Mi regreso como un funesto pájaro de mal agüero a estas regiones es acompañado por Høstkveld, una ilustración de nuestro ya hartamente conocido Theodor Kittelsen.

Anónimo dijo...

Jejeje, que prejuicioso...

"¿O será la noción del karma una terrible realidad y, como todo parece indicarlo, yo he sido un político o un abogado en mi vida precedente?"

Nunca se me habria pasado por la cabeza, pensarme como lo hace usted... le felicito y le admiro (sin animos de sonar suicida), por que aun en mi juventud (a veces vejez mental), no me eh detenido a pensar profundamente mas que lo que demora un suspiro, desde que el trato social, me ha blandecido y fortalecido en maneras opuestas de mi ser.

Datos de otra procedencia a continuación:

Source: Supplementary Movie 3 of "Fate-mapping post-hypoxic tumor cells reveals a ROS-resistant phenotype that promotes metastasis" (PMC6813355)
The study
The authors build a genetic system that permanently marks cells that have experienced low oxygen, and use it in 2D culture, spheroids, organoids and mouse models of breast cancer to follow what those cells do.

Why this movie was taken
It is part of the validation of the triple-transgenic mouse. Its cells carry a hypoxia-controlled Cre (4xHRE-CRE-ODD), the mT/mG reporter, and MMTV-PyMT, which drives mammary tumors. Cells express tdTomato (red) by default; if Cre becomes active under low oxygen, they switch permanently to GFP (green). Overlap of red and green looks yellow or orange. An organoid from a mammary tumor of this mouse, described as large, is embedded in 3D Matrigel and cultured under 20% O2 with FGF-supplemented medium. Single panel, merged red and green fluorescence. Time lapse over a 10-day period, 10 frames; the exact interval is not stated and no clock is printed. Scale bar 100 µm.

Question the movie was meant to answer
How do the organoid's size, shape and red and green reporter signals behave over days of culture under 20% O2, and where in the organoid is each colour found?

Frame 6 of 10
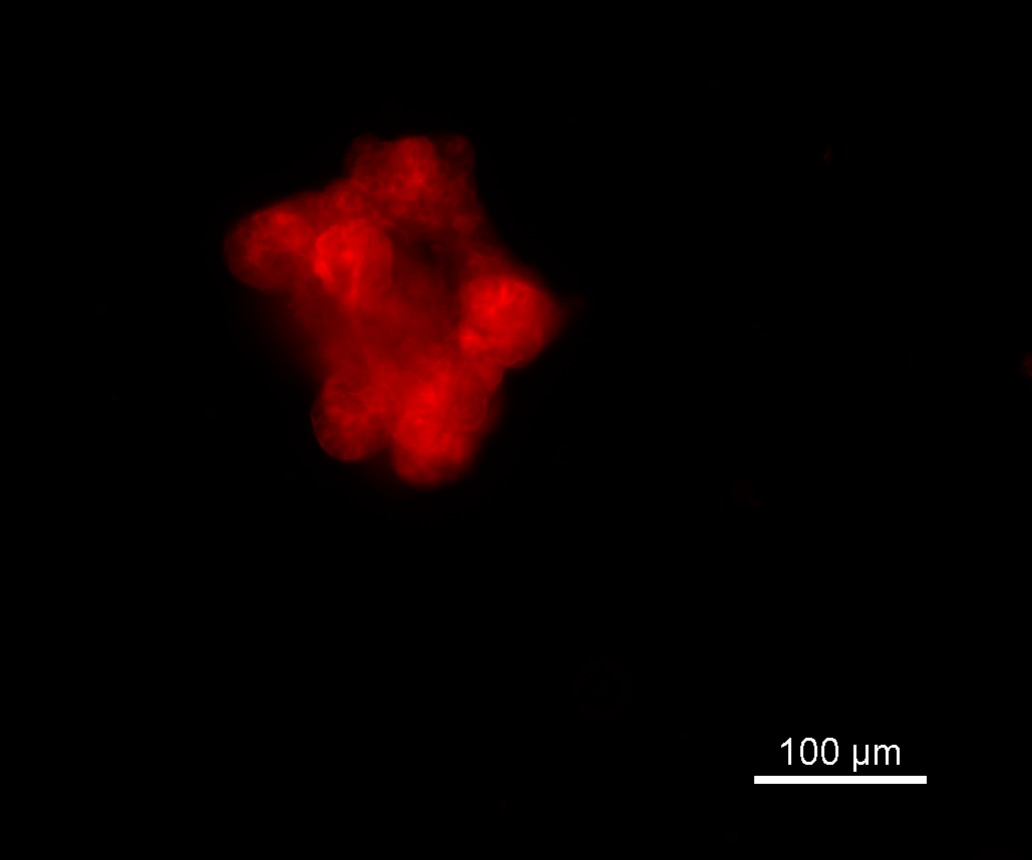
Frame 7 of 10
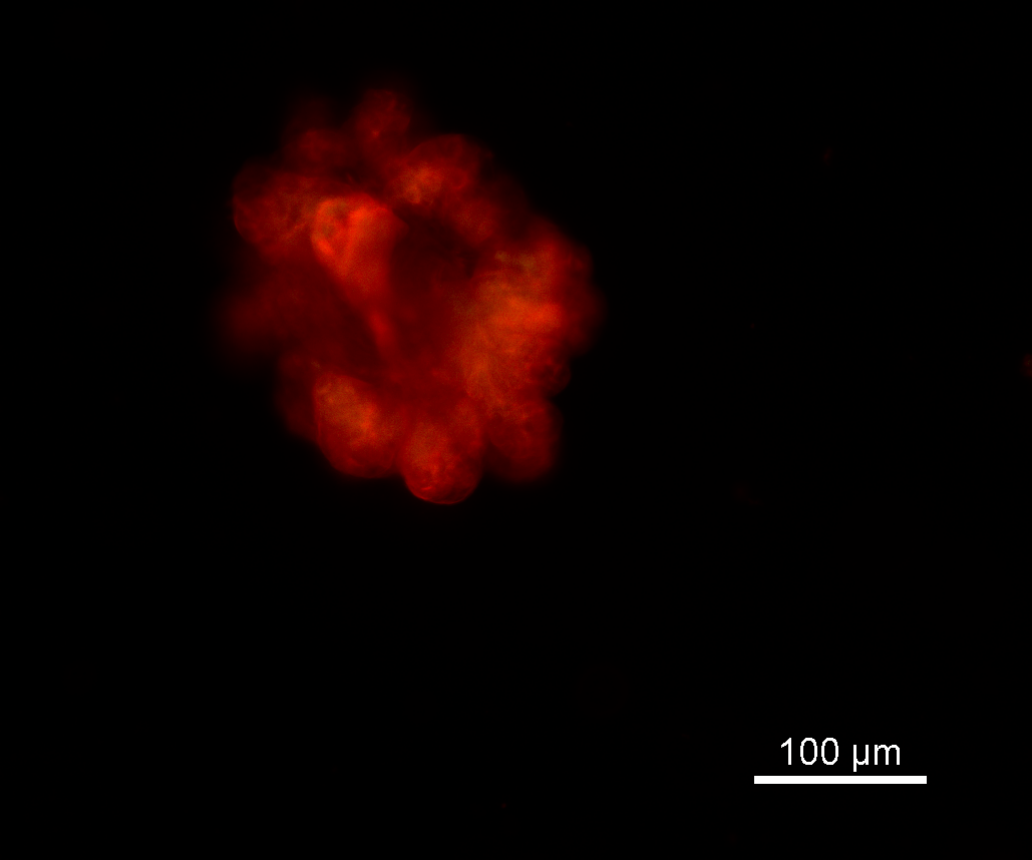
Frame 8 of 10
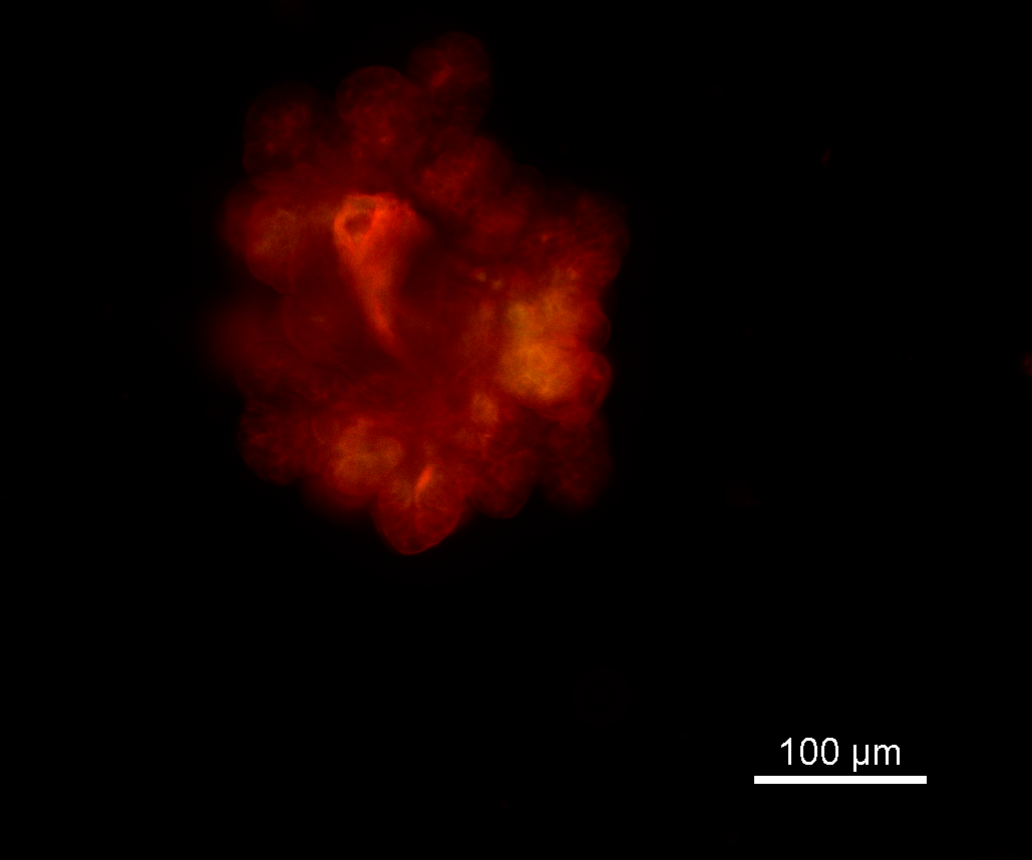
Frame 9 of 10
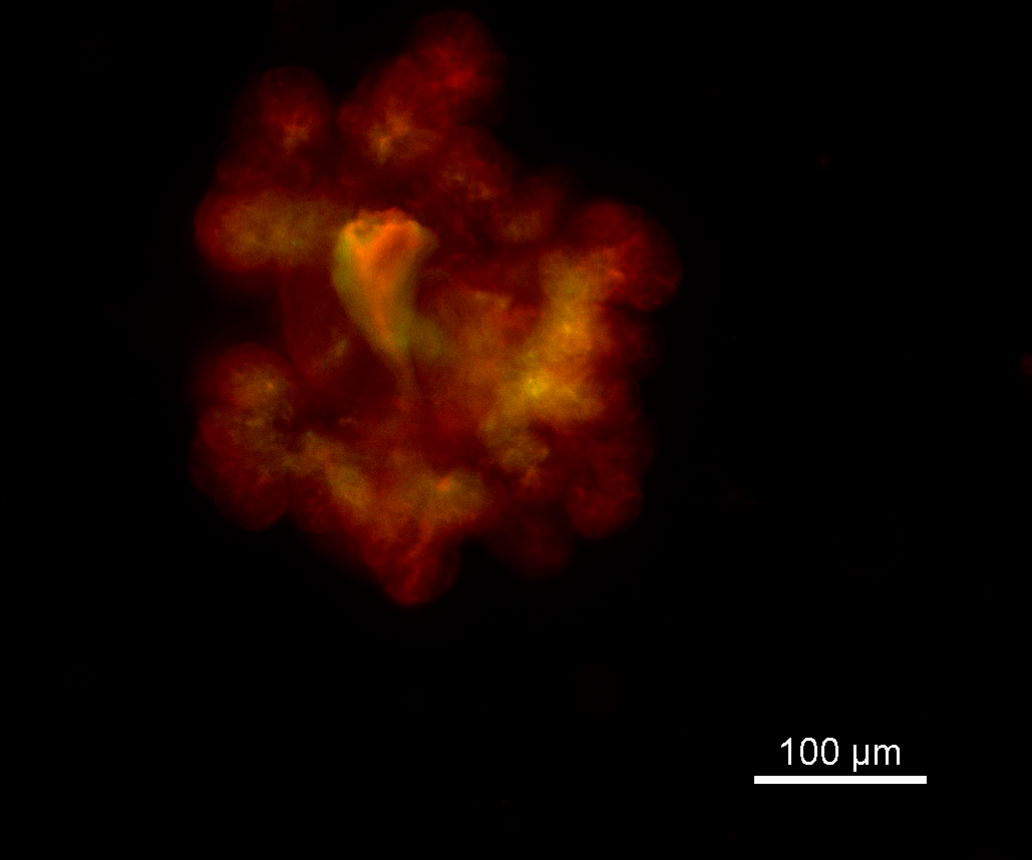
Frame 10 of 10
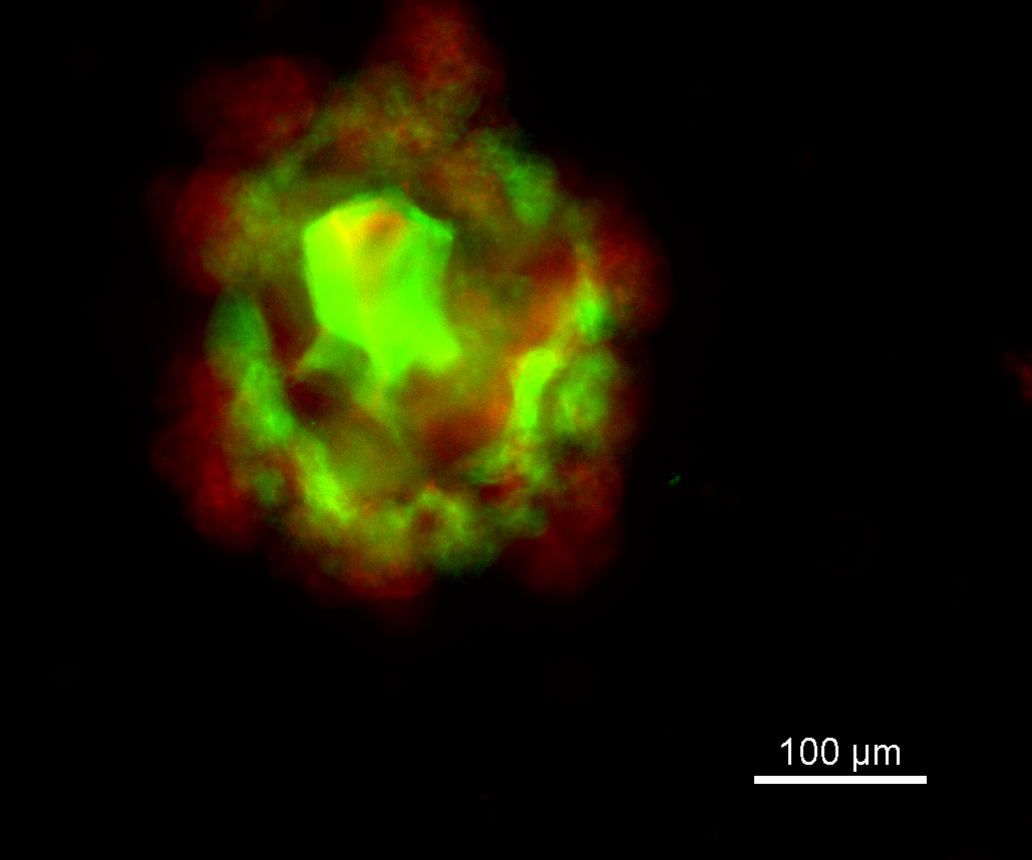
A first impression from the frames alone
A lasting stalked structure acquires GFP-rich flanks and becomes an angular, sheet-like mass unlike any bud. Frames show a tapered tdTomato-bright structure in frames 7-9, with greener flanks and a faint patch beside its base in frame 9. In frame 10 a smooth GFP-dominated mass about 90 by 100 µm, with straight edges, sharp corners and tapering arms, surrounds the same tdTomato core. The ring cells look granular and rounded by comparison. Straight edges and pointed arms are typical of tissue under tension or anchored at points. Inference: this could be a switched epithelial sheet stretched between lobes, stromal or mesenchymal-like cells carried over from the tumor (mT/mG would label them too), or cells that have reached the dish floor and spread in two dimensions, where oxygen supply beneath tissue would also be poor. Dying-cell autofluorescence and display saturation could exaggerate its brightness.

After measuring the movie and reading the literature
Smooth, pointed green body inside a tumor organoid
Inside one cultured mouse breast-tumor organoid, a tapered red structure lasts at least four daily frames, and in the last frame alone it sits within a pointed, bright green body unlike the round buds around it; what that body is made of cannot be told from the movie.

What decides the cause, depth and cell markers, is missing from this movie, so the cause stays open. What follows concerns one organoid, and the angular body one frame of it.

The organoid grows from a small cluster to a large budded body. Its buds are mostly round with a net of cell outlines in red. A tapered tdTomato-bright piece sits off-centre in four of four frames 7-10, about 70-100 µm long, and a looped structure in frames 5-6 is probably its beginning. Persistence is the firmest part of the finding.

In frame 9 the piece has green flanks and a faint patch at its base. In frame 10 it lies in a bright green body with corners and pointed arms. Three of five edges bow inward by 9-11 µm, one by 4 µm, and the top bulges outward by 20 µm, so 'straight edges' is not right. Once brightness is allowed for, its edges are no steeper than those of other green areas, and its solidity is ordinary. Almost half the body is saturated. Unsaturated green is smoother there than in the ring, but red texture does not separate the two. The shape is unusual to the eye, with weaker numbers behind it than the first reader implied.

The brightening is local. My first test chose the mask from bright frame-10 pixels and was circular. With masks drawn in frame 9, dim pixels around the structure reached a median of 205-232 against 63-64 elsewhere, in three of three alignments. Uniform display gain cannot do that; a change of focal plane could. The left flank has its own tdTomato, the right flank none above its surroundings. Since tdTomato should last days after switching (established knowledge), the right flank may be tissue that switched earlier, out-of-focus tissue, or autofluorescent material.

The paper reports central GFP in larger organoids and oxygen falling to 1.7% in the gel, so green in the centre is ordinary. Supplementary Fig. 4a prints this same organoid and body without remark. None of four other 20% O2 organoids in stills shows an angular body, and the other movies use different cells.

Tissue held at points is the leading reading at about 45%, by analogy with organoids that attach to the dish or contractile fibroblasts. Focus change, dead material and display share the rest. New here is only the remark on shape, in one case.

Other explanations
The living-tissue 45% divides into: switched tumor epithelium stretched between lobes (about 18 points; organoid area doubled, 34,100 to 68,900 µm² in frames 7-10; no direct test); cells that reached the dish floor (about 15; mammary tumor organoids exposed to the dish collapsed and grew spokewise; against: the body stays inside the organoid outline); carried-over stroma (about 12; digestion and short spins, a check, could leave some; contractile fibroblasts loop around mammary buds; against: no marker).
Other rivals:
1. Focus-plane change or overlap of out-of-focus green tissue (25%). For: right flank has no red of its own, relative edge steepness is ordinary, red focus proxy fell slightly, single frame. Against: red structure stays recognisable at the same place with a similar form.
2. Dead, compacted or keratin-like material with green autofluorescence (20%). For: smooth unsaturated green, no cell net by eye, red-poor right flank. Against: the core keeps bright membrane tdTomato for four frames; no marker settles it.
3. Display gain, saturation or other (10%). For: 49% saturated, green rose almost everywhere. Against as sole cause: frame-9-chosen masks.

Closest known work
Nearest: PMC6813355 (opened; the source), which prints this organoid and reports central GFP; only the remark on shape is left as new.
PMC8564453 (opened, passages): mouse mammary tumor organoids attached to the dish collapsed after about a day and grew spokewise. Same: attachment alters tumor organoid shape. Differs: alginate, outward growth, no hypoxia reporter.
PMC10805323 (opened, passages): contractile fibroblasts form loops at mammary bud necks. Same: contractile non-bud element. Differs: fibroblasts added, loops outside, no angular body.
PMC7406318 (opened; searched 'spheroid' and 'organoid', no match): hypoxia lineage tracer in tumor cells.
PMC9832972 (abstract only): contractile surfaces shape growing microtissues.

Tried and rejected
Circular matched-pixel test (mask chosen on the outcome), replaced by frame-9-chosen masks; a check repeated it with three alignments but kept the same flaw. Edge sharpness and solidity as distinguishing marks: both failed. Red texture as a smoothness test: failed. Segmentation in frames 5-6: merged with lobes. Corners at thresholds 180 and 210: distorted by the core notch. Other movies as controls: different cells. Green history before frame 8: weak and clipped to zero in frame 6, not interpreted.

Me gustaria agregar algo mas, no sobre el escrito anterior, si no mas bien, sobre sus oscuras composiciones, a veces tributos a los "maestros" ya fallecidos, y en otras a la soledad tal vez como atavio, otrora como una belleza que acerca a la perfeccion(Si es que tal palabra de "exagerado" significado la considerara como los demas lo han hecho), y que despierta en mi, lo que pocas noches al año sucede, pero que al tiempo, calma, a la espera de que nuevas "revoluciones" se presenten.

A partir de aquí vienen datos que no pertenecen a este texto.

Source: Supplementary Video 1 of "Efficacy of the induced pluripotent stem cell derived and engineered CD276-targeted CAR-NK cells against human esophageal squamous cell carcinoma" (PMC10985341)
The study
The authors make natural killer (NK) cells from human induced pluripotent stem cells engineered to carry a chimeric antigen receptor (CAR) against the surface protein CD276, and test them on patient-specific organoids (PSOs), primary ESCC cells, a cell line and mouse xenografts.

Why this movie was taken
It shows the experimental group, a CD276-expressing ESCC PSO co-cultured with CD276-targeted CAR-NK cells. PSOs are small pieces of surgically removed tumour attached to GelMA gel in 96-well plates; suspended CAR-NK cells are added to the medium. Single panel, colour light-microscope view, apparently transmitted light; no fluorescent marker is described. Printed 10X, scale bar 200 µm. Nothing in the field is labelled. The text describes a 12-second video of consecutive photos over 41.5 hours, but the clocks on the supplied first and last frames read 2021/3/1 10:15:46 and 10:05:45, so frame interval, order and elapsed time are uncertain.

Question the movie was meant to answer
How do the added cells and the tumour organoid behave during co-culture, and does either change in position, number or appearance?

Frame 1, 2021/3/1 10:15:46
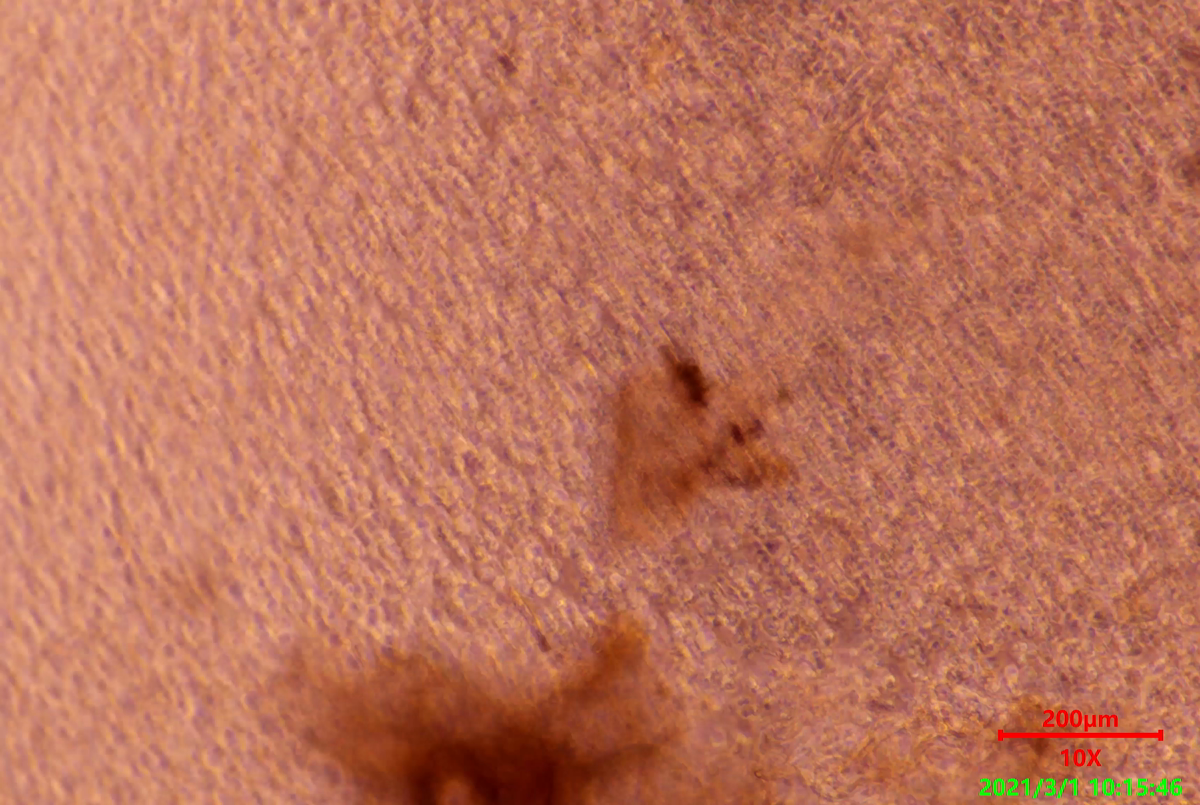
This co-culture sets human NK cells made from iPSCs against a piece of a patient's oesophageal squamous carcinoma held on GelMA gel. The organoid keeps tumour cells in tissue-like packing, so a killer cell must reach it, adhere and work inward. In other systems, a CAR that binds its antigen, here CD276, clusters at the contact and triggers the NK cell to release perforin and granzymes, and the target dies over minutes to hours. The experiment asks whether the added cells gather on the tumour and whether it then loosens, shrinks or breaks up.

In this frame the tumour tissue appears as compact material: the dense mass at the field's edge, roughly 500 µm across, and a smaller fragment about 200 µm wide are probably organoid pieces, thick enough to absorb most of the light. A crowded carpet of cell-sized bodies surrounds both. Their shared diagonal stretch runs through the fragment as well, so it is probably motion blur and says nothing about cell shape or stromal outgrowth. The cells could be CAR-NK cells, shed tumour cells or both. One frame cannot show whether this crowding is a starting or a late state, and neither CAR engagement nor killing can be read from it.

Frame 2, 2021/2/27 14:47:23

En fin, saludos demonio desde las heladas tierras de los andes... Colombia

E. dijo...

En realidad, no se trata de una frase prejuiciosa, sino de la inevitable conclusión de alguien que vivió en la Argentina desde el 83 en adelante. Quizás en otros países esas profesiones tengan connotaciones distintas, pero acá son manifiesta representación de una realidad unívoca.

Gracias por sus palabras. Éste será un año de grandes revoluciones, todo lo anterior está llamado a desaparecer.

Anónimo dijo...

Para tus mil adjetivos que no dicen nada, se resume en una palabra:
mierdasicótica...

Amén

E. dijo...

Pero eso no es una palabra, son dos pegadas. Y encima una de las dos es un adjetivo: predique con el ejemplo, cristiano.

De paso, todos los adjetivos dicen algo, los míos y los de cualquiera... salvo para los que no tienen nada en la cabeza. Los adjetivos son como las terceras en la música: pretender que su abundancia no añade nada sino que resta es propio de pedantes prosaicos y de literatos pusilánimes, obedientes a las reglas académicas de los profesores mediocres en vez de al ejemplo de los genios como Quevedo, Huysmans o Lovecraft.